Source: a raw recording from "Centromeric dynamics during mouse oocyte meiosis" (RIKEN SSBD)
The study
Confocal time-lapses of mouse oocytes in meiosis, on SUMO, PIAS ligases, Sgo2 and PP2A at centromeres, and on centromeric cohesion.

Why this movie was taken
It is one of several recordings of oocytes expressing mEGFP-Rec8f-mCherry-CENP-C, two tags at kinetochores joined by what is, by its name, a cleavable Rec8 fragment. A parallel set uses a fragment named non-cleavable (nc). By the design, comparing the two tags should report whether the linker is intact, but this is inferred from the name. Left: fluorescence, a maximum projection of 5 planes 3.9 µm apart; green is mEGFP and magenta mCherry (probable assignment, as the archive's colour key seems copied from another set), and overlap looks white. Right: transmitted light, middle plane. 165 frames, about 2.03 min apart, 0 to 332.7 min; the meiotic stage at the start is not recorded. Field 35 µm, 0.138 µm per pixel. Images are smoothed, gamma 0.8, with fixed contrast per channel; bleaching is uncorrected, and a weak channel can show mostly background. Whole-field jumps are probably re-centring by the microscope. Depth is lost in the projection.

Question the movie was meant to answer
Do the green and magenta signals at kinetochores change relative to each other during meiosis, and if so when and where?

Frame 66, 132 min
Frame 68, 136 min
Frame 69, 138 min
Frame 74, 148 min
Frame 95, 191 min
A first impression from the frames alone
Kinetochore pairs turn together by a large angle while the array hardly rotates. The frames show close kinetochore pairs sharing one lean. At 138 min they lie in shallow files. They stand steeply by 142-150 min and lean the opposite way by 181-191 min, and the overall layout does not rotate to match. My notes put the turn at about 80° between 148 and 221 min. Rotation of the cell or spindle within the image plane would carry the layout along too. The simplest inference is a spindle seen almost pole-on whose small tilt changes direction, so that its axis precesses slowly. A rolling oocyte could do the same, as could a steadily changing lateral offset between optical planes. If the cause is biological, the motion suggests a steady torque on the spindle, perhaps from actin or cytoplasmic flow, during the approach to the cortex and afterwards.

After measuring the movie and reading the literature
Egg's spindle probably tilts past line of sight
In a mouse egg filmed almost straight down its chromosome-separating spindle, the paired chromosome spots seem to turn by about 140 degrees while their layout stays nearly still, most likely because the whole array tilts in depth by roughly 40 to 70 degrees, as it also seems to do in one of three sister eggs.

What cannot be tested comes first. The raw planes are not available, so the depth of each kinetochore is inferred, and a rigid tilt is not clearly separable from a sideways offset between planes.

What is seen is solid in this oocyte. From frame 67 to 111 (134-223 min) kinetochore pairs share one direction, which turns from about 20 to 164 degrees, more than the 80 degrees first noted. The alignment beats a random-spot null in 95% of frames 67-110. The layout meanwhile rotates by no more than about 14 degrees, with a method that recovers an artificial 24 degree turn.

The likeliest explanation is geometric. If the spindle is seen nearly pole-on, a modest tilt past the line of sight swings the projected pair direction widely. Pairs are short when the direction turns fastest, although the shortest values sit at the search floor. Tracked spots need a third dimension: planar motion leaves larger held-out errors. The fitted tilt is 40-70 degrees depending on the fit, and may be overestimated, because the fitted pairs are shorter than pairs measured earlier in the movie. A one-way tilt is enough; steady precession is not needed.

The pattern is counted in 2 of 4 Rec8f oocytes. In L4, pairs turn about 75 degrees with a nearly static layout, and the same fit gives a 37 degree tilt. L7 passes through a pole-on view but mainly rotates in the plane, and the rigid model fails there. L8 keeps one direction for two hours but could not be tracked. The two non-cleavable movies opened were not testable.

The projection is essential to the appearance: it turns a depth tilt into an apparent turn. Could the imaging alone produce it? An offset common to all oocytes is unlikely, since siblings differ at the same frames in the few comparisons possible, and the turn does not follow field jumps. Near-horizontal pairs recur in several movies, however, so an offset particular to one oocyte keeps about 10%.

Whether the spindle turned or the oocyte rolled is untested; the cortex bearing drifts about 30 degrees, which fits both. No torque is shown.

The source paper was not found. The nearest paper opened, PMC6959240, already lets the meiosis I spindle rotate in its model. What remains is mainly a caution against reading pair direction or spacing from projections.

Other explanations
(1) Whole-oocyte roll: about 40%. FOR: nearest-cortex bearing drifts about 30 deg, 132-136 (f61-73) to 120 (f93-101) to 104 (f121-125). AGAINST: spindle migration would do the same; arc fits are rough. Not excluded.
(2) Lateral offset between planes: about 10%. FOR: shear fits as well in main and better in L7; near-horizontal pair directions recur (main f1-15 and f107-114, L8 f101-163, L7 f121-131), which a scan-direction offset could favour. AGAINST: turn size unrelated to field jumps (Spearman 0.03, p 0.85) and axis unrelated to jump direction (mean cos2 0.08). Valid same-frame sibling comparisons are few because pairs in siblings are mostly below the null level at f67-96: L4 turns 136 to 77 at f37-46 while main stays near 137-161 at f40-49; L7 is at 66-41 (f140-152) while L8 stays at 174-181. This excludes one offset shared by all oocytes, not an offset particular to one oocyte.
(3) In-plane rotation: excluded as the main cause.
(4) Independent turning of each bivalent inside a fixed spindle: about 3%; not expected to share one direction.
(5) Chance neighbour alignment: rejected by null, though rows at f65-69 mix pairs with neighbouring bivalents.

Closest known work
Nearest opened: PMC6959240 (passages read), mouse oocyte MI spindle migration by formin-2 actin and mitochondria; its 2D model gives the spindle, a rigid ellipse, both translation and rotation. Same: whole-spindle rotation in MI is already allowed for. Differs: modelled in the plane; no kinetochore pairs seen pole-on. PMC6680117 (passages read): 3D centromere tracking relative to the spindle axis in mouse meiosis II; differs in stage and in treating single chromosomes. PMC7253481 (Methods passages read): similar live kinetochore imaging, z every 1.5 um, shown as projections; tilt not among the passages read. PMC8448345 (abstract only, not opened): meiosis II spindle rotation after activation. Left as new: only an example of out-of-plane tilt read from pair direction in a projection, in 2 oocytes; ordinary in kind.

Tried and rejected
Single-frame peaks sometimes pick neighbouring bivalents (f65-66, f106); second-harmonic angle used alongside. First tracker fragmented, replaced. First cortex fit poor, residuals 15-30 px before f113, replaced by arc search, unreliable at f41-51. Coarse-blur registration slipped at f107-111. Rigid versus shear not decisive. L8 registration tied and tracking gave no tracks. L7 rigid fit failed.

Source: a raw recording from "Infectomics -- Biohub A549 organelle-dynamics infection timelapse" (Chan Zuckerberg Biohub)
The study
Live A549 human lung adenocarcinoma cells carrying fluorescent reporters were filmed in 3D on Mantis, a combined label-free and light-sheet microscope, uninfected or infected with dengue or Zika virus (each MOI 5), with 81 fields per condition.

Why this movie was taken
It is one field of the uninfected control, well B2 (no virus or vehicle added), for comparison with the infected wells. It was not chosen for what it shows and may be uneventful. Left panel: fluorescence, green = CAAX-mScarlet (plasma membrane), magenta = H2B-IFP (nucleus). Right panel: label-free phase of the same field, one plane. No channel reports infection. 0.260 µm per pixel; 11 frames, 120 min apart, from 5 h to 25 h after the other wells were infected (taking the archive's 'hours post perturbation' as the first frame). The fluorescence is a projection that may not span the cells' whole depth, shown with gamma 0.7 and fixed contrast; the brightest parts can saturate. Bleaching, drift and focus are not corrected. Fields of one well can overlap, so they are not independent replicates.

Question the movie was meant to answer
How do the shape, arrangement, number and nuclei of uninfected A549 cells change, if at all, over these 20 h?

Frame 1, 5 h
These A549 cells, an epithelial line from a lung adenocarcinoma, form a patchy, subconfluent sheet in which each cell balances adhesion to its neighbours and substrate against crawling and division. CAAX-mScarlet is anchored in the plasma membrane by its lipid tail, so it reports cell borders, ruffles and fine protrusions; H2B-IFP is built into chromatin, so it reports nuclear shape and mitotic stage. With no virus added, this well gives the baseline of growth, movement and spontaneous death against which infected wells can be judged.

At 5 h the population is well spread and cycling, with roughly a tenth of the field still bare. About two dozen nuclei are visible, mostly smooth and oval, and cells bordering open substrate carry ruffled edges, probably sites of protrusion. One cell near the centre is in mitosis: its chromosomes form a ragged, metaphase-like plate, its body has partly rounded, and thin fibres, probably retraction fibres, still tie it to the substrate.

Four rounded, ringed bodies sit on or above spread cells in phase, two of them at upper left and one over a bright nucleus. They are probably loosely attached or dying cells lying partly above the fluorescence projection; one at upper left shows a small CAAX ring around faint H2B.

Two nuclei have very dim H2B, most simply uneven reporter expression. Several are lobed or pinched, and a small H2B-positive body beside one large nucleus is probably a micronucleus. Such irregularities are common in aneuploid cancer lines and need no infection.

Your objective | The string "dynamics" may appear in lines of the entries above. Say how many such lines there are, as a number only.

Task output | 2